Sem acesso à educação e obrigadas a usar burqas: Os direitos retirados às mulheres afegãs por radicais talibãs
Investigação revela que mulheres afegãs estão "a enfrentar o colapso dos seus direitos, sonhos e riscos para a sua sobrevivência".
O líder dos radicais Talibã ordenou que as mulheres do país cobrissem totalmente os rostos em público. Esta é uma das medidas implementadas no Afeganistão que viola os direitos das mulheres afegãs, depois do seu acesso à educação ser recusado ou de serem proibidas de viajar sozinhas.Uma investigação da Human Rights Watch e do Instituto de Direitos Humanos da Universidade de San Jose State, nos EUA, revela que as mulheres afegãs estão "a enfrentar o colapso dos seus direitos, sonhos e riscos para a sua sobrevivência".
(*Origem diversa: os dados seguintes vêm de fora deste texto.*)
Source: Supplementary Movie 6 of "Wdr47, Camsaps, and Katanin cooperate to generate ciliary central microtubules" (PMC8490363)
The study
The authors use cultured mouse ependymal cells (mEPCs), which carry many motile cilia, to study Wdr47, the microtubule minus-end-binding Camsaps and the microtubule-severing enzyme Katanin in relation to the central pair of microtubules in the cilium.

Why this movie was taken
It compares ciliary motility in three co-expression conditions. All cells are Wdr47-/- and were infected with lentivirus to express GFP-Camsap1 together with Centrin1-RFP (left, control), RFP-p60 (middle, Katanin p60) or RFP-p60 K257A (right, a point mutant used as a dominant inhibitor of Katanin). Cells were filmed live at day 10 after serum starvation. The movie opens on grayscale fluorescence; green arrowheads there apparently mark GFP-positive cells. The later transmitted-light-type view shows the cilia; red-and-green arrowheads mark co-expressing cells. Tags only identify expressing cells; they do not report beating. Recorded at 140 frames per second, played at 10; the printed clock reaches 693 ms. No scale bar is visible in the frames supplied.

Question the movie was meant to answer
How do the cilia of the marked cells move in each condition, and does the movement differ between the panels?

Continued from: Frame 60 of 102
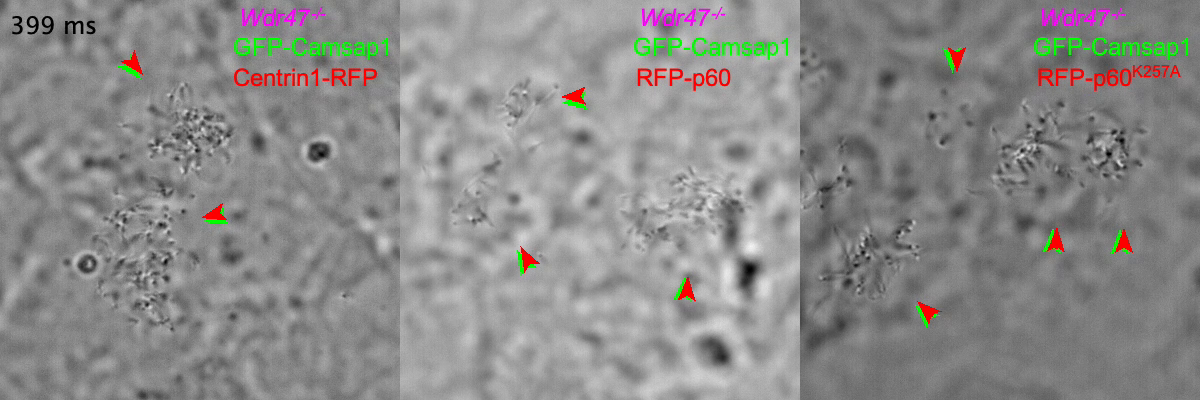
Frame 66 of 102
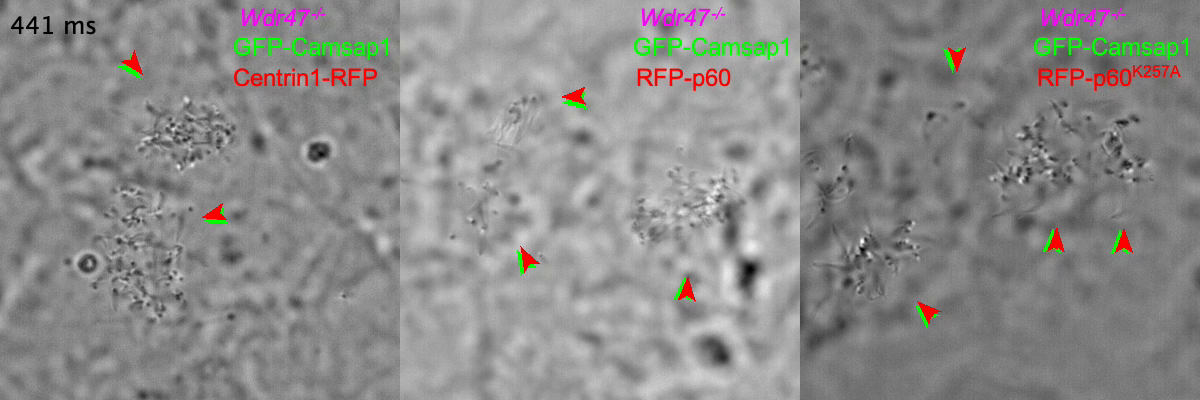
The left of the paired K257A cells runs through its outward phase again. Its cilia reach sideways by about 406-413 ms, spread into long curved shafts on several sides near 420 ms, and end as a dense field of probable tips at 441 ms. Its right neighbour opens from a rounded field and separates into two clumps by 427-441 ms, about one cycle after its previous split. Dyneins in both cells therefore still drive large, regular bends despite the inhibitory p60.

The uppermost K257A cell shows the return side of the stroke clearly: its lower cilium is drawn out as a shaft at 413-420 ms, then its tip turns at the far end and travels back along the other side by 441 ms. Rotation also reaches the otherwise quiet lower-left K257A tuft, where one cilium moves over the top of its path by about 420 ms and down the far side by 441 ms.

The isolated control cilium stays parked at the outer end of its line throughout. In the control, the upper tuft fans out near 420 ms and begins to tighten, while the lower extends shafts and returns mostly to tips. The best-ciliated p60 cell opens its band by 413-420 ms, and the upper p60 tuft uncurls into near-parallel shafts.

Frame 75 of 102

Para além de serem obrigadas a usar burqa, as mulheres do Afeganistão estão ainda privadas de participar em eventos televisivos e de viajarem sem um acompanhante do sexo masculino. Não podem ainda trabalhar "ao lado dos homens", segundo o jornal britãnico The Independent
As raparigas com mais de 11 anos foram proibidas de ir à escola.
De acordo com um relatório publicado pelo Programa das Nações Unidas para o Desenvolvimento, as mulheres afegãs representavam 20% da força do trabalho do país, no ano de 2020.
"A falta de investimento na educação das raparigas terá consequências socioeconómicas terríveis para os próximos anos", pode ainda ler-se no mesmo relatório.